When University of Michigan aerosol scientist Kerri Pratt's group collected aerosols from the Arctic atmosphere in the summer of 2015, Rachel Kirpes, a doctorate student, noticed something unusual: aerosolized ammonium sulfate particles didn't seem like ordinary liquid aerosols.

Kirpes discovered that ammonium sulfate particles, which should have been liquid, were solid while working with fellow aerosol scientist Andrew Ault. The team's findings were reported in Proceedings of the National Academy of Sciences.

Solid Aerosols

Solid aerosols have the potential to alter cloud formation in the Arctic. Researchers anticipate seeing more of these unusual particles created from marine emissions coupled with ammonia from birds as the Arctic loses ice, influencing cloud formation and climate. Understanding the features of aerosols in the atmosphere is also crucial for improving climate models' capacity to predict the present and future climate in the Arctic and beyond.

"Because the Arctic is warming faster than anyplace else on the planet, these particles may become more relevant as we have more emissions from open water in the atmosphere," said Pratt, an associate professor of chemistry and earth and environmental sciences. "These kinds of observations are essential since there are so few of them that we can even test the correctness of Arctic atmospheric models."

When you make measurements with few observations, you might get surprises like this. These particles didn't like anything we'd seen before in the literature, the Arctic, or anyplace else on the planet.

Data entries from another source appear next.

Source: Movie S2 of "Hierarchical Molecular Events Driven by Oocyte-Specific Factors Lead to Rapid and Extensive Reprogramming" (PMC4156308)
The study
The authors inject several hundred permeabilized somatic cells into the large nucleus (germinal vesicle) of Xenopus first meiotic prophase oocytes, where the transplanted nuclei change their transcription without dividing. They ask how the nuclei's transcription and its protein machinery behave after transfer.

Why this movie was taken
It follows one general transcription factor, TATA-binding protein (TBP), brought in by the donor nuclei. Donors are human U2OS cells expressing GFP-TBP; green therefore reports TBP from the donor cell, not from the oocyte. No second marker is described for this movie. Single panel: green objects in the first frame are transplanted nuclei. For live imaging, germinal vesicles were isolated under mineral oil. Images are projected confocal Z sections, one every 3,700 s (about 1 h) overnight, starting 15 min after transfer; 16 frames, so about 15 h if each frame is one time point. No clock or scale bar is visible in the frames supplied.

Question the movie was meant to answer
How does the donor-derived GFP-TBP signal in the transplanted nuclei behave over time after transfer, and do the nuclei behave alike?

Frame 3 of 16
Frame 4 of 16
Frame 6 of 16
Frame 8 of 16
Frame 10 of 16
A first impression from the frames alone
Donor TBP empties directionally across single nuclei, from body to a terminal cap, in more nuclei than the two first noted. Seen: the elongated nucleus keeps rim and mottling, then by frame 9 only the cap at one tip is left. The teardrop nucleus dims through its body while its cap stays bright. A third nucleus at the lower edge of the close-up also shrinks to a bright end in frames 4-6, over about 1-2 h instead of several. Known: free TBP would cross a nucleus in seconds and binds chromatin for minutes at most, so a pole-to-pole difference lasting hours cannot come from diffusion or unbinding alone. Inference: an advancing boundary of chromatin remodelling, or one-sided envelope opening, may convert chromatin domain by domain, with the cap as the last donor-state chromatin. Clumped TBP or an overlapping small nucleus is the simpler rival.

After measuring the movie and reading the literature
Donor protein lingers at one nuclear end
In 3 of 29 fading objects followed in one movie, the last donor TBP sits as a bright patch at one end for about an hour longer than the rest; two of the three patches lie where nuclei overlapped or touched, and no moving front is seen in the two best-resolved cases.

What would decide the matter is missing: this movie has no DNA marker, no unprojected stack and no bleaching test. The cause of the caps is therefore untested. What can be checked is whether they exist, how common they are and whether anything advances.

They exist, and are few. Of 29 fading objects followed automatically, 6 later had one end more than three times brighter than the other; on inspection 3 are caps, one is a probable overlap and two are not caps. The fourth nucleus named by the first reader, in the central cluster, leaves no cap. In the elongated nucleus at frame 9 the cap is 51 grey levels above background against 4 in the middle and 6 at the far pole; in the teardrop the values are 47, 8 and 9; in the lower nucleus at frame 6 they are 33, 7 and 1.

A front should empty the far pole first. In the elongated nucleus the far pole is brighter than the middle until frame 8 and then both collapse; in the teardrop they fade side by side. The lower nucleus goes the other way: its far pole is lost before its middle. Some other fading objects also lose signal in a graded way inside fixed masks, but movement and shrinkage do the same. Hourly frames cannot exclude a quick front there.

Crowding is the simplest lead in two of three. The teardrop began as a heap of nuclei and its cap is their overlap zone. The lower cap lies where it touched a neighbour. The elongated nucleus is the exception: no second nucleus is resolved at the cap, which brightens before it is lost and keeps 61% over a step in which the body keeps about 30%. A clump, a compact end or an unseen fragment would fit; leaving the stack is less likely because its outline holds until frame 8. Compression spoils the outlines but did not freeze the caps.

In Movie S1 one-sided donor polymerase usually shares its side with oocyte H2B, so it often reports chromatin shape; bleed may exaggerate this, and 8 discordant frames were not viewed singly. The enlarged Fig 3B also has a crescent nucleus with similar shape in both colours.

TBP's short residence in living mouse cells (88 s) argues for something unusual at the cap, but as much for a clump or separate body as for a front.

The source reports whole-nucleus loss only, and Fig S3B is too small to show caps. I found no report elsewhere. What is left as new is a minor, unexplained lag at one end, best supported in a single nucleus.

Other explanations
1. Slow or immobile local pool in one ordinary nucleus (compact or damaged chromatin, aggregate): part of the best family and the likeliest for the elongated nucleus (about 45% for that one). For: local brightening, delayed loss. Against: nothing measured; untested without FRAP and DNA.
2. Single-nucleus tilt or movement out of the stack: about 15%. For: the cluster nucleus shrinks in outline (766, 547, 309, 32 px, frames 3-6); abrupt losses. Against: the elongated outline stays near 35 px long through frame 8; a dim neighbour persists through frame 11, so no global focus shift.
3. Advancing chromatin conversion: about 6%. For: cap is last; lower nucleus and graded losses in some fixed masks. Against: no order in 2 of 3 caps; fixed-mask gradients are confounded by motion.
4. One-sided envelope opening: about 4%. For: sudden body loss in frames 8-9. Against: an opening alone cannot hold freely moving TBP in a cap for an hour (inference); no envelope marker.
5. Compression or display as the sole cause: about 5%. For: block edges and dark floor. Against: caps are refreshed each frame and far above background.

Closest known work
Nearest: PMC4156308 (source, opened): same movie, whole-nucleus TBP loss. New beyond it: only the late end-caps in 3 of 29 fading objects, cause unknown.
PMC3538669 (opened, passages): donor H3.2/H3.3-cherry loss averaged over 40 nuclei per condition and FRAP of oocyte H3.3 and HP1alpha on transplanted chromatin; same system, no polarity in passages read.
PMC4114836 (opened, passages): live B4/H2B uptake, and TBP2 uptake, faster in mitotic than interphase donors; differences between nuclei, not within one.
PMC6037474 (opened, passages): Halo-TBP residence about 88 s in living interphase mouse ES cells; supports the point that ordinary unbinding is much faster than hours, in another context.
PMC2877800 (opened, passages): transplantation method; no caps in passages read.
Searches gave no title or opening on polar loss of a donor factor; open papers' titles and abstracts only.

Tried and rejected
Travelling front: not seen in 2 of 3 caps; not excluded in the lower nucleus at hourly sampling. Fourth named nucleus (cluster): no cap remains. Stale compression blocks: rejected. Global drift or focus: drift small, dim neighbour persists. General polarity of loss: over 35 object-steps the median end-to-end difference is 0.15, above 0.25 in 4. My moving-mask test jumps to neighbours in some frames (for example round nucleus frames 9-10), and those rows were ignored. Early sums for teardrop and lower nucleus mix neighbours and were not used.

The aerosols measured up to 400 nanometers in diameter, nearly 300 times smaller than the diameter of a human hair. According to Ault, an assistant professor of chemistry, aerosols in the Arctic are often thought to be liquid.

Turning Liquid

Smoke and Aerosols over South America (image)
Fires in South America generated smoke that continues to create a long plume east into the Atlantic Ocean. Fires over western Brazil were generating aerosols at a level 2.0 on the index. Higher aerosol concentrations, as high as 4.0 were seen off the southeastern coast of Brazil as a result of the fires in the region. Credit: NASA/NOAA, Colin Seftor

The particle turns liquid when the relative humidity of the atmosphere hits 80%, which is roughly the level of a humid day. When you dry the aerosol out again, it takes around 35 to 40 percent relative humidity to transform it into a solid. Researchers anticipate finding liquid aerosols since the air above the Arctic Ocean - or any ocean - is humid.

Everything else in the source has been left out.